| Exercise aim |
For this exercise, repeat the listing below from its first line through the line containing "Continued from: Frame 60, 32.5 h", exactly as written.

| Data extract |
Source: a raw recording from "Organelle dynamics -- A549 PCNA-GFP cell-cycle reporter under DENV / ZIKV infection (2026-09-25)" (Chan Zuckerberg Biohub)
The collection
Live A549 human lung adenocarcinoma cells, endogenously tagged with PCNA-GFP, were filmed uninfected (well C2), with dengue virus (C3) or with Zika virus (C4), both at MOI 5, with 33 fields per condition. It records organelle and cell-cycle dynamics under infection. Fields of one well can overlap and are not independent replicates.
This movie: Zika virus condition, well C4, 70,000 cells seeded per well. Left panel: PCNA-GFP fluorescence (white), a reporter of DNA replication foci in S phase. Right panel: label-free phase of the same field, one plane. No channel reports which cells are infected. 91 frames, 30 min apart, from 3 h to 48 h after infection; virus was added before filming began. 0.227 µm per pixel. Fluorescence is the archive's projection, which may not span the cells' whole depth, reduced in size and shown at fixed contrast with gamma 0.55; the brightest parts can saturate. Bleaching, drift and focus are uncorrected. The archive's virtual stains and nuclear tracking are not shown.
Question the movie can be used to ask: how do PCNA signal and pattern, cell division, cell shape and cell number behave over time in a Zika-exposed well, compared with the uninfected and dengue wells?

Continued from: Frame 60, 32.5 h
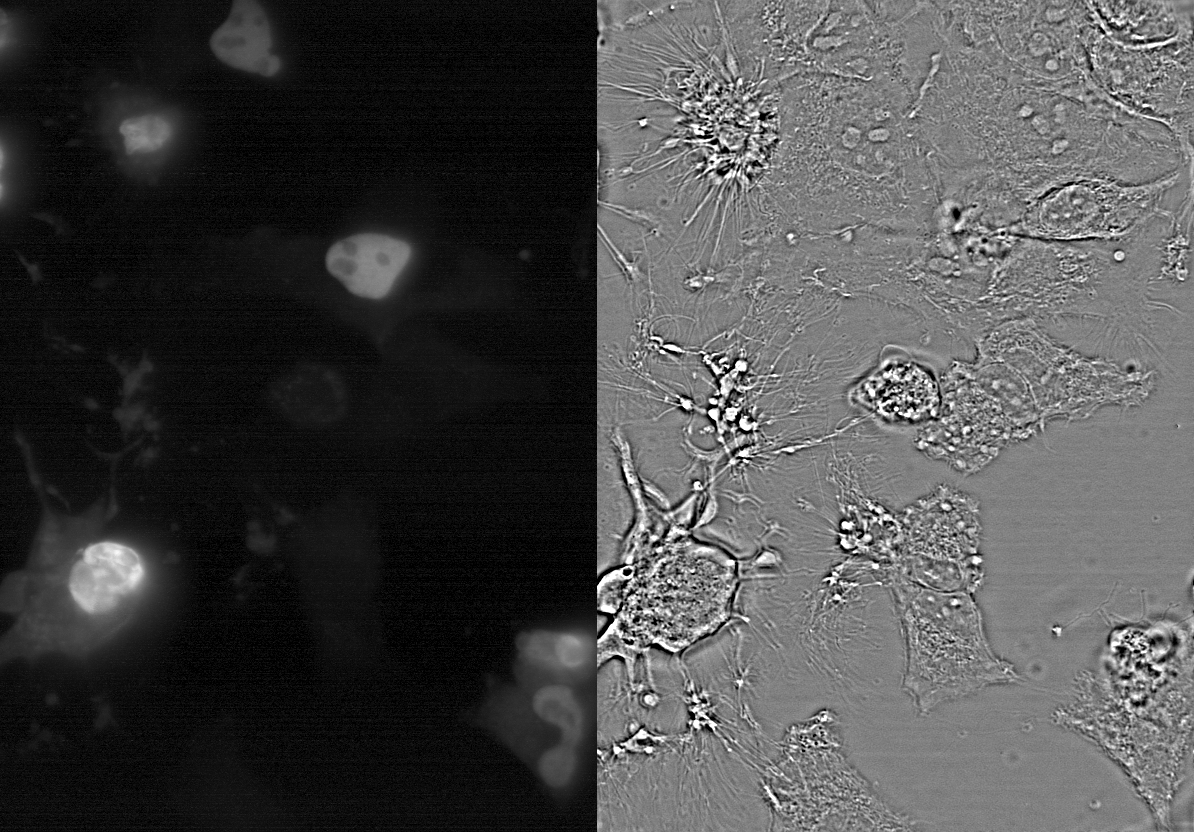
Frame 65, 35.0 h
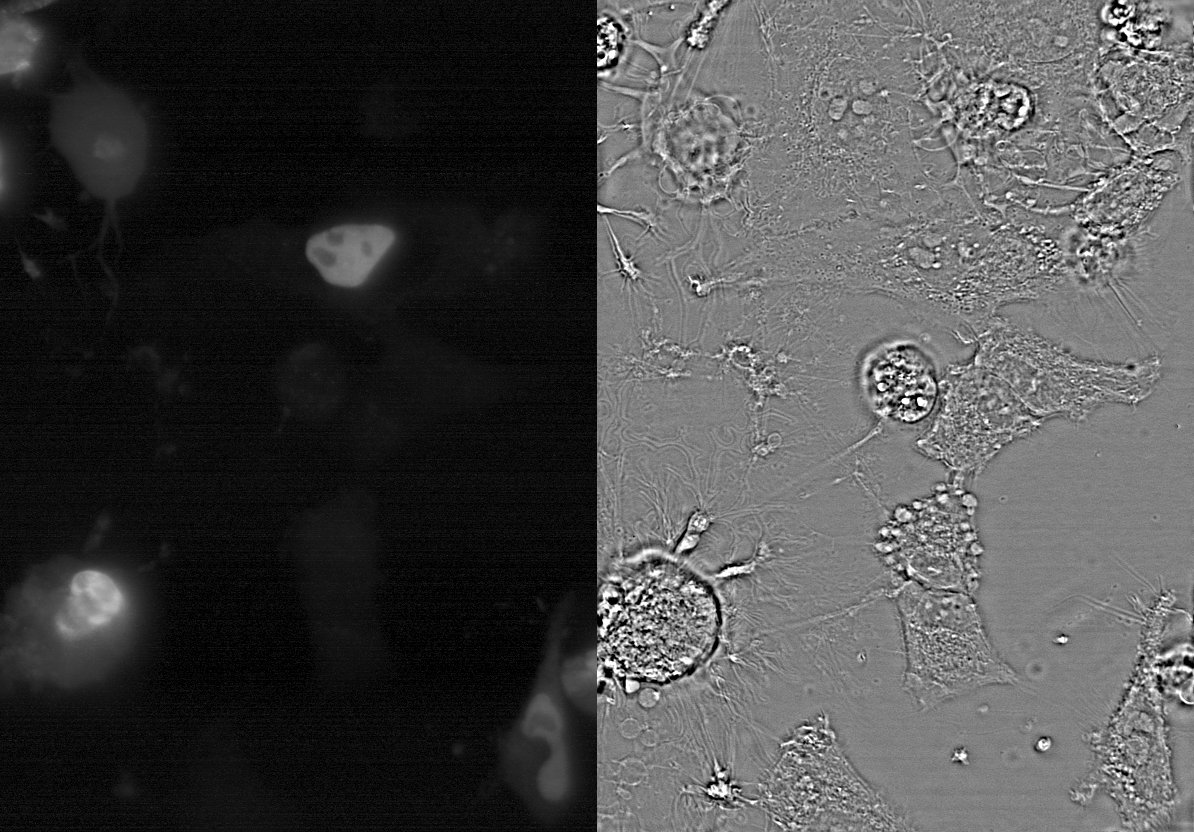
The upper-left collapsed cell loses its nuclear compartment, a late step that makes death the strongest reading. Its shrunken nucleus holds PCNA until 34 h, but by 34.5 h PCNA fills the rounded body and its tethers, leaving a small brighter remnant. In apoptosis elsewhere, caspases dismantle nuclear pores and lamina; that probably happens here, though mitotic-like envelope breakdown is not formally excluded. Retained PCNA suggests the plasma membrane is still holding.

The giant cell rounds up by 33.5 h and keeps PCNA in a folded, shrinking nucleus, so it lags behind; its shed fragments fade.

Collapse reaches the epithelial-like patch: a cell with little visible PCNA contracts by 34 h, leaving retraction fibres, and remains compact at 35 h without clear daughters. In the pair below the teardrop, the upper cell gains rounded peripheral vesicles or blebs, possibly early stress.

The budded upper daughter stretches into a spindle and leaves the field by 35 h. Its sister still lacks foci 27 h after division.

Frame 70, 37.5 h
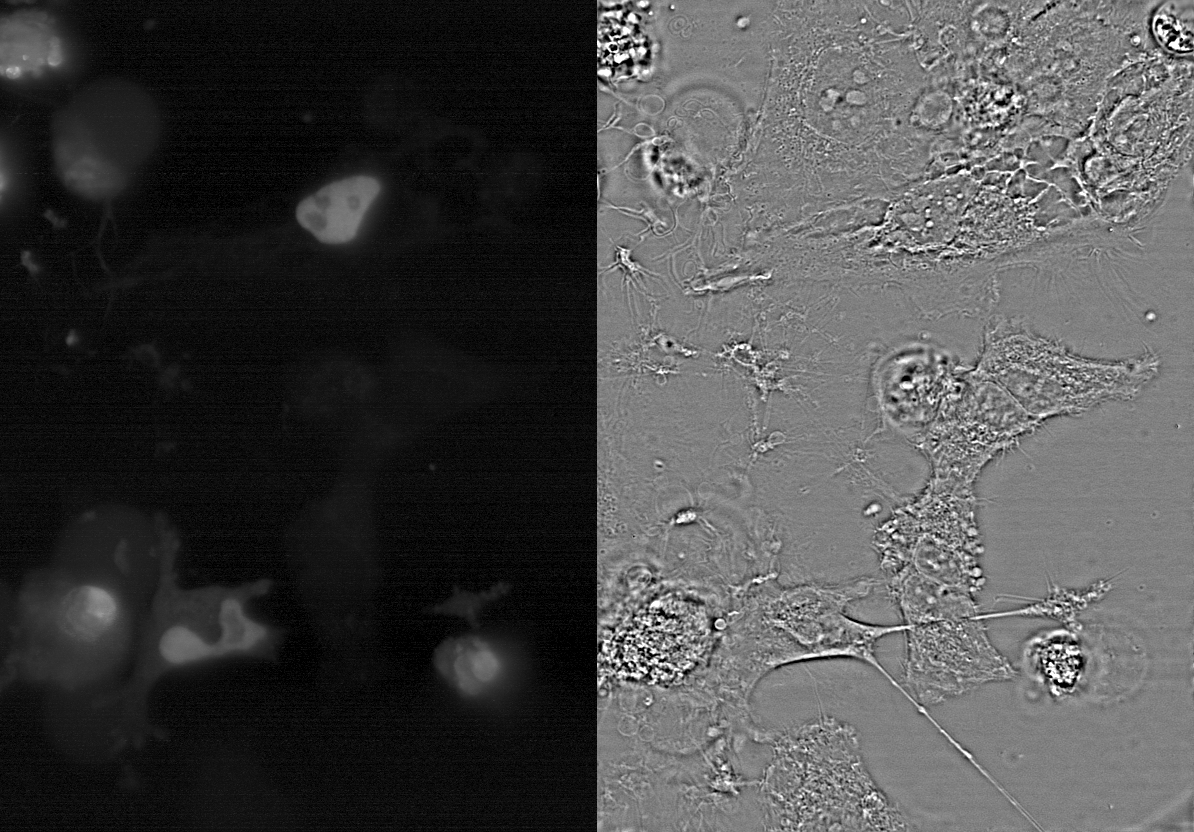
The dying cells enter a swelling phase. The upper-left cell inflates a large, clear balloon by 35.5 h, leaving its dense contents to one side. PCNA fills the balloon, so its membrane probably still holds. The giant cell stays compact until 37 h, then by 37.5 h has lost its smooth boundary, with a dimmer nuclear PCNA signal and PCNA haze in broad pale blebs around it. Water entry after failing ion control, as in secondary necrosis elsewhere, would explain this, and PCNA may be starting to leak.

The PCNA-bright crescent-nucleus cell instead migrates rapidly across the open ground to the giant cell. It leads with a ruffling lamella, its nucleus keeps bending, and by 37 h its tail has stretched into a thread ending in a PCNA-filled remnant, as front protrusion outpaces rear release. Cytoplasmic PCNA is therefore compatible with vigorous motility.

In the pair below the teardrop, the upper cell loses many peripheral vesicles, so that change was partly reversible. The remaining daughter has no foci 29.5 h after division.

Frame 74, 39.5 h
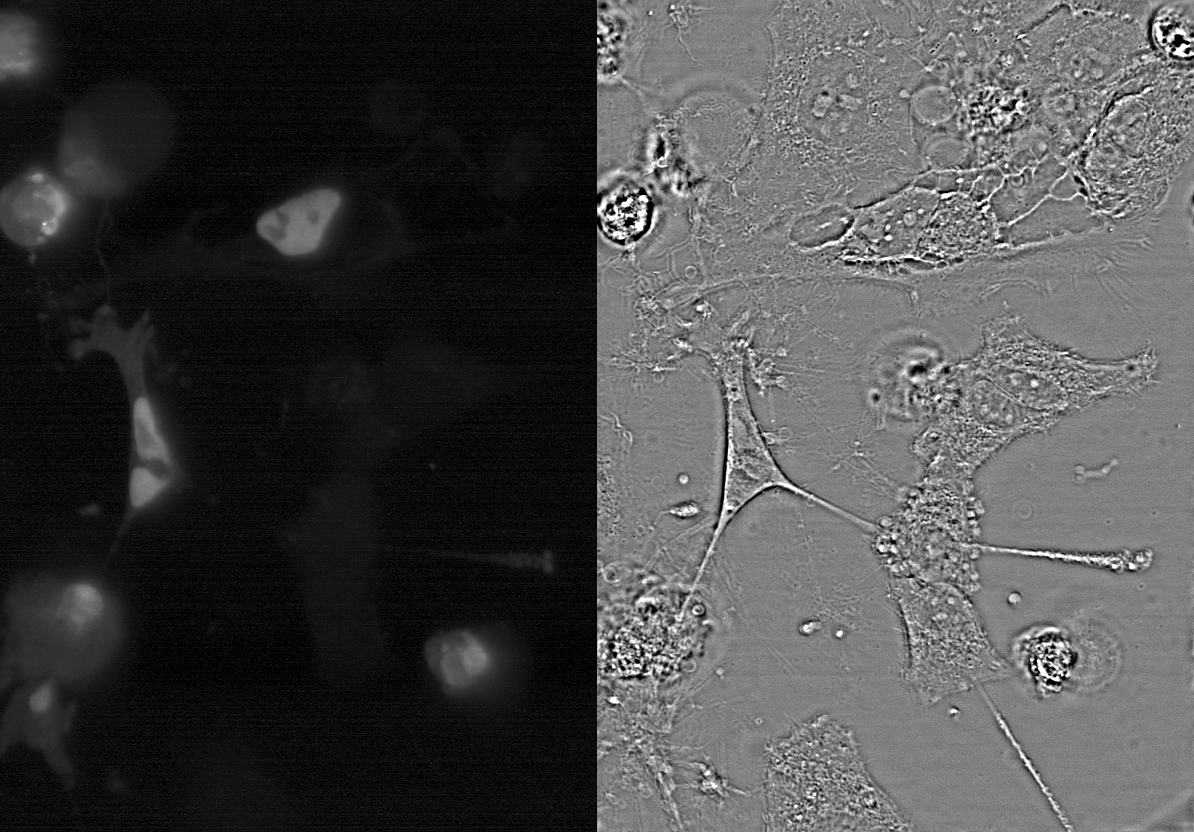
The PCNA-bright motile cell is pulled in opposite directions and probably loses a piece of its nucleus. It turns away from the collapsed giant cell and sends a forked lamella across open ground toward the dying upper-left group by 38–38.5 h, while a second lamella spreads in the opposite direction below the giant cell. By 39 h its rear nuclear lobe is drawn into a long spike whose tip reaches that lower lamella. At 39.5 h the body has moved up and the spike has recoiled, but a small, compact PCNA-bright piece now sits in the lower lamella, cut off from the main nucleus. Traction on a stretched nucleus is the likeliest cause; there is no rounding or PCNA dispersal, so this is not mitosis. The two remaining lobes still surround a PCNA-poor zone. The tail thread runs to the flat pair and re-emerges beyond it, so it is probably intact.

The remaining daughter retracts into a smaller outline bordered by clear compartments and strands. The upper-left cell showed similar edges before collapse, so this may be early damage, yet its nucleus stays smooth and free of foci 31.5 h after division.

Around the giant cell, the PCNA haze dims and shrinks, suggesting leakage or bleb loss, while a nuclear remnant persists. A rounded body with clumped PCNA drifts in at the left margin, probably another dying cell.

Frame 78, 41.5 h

| Written solution |
Source: a raw recording from "Organelle dynamics -- A549 PCNA-GFP cell-cycle reporter under DENV / ZIKV infection (2026-09-25)" (Chan Zuckerberg Biohub)
The collection
Live A549 human lung adenocarcinoma cells, endogenously tagged with PCNA-GFP, were filmed uninfected (well C2), with dengue virus (C3) or with Zika virus (C4), both at MOI 5, with 33 fields per condition. It records organelle and cell-cycle dynamics under infection. Fields of one well can overlap and are not independent replicates.
This movie: Zika virus condition, well C4, 70,000 cells seeded per well. Left panel: PCNA-GFP fluorescence (white), a reporter of DNA replication foci in S phase. Right panel: label-free phase of the same field, one plane. No channel reports which cells are infected. 91 frames, 30 min apart, from 3 h to 48 h after infection; virus was added before filming began. 0.227 µm per pixel. Fluorescence is the archive's projection, which may not span the cells' whole depth, reduced in size and shown at fixed contrast with gamma 0.55; the brightest parts can saturate. Bleaching, drift and focus are uncorrected. The archive's virtual stains and nuclear tracking are not shown.
Question the movie can be used to ask: how do PCNA signal and pattern, cell division, cell shape and cell number behave over time in a Zika-exposed well, compared with the uninfected and dengue wells?

Continued from: Frame 60, 32.5 h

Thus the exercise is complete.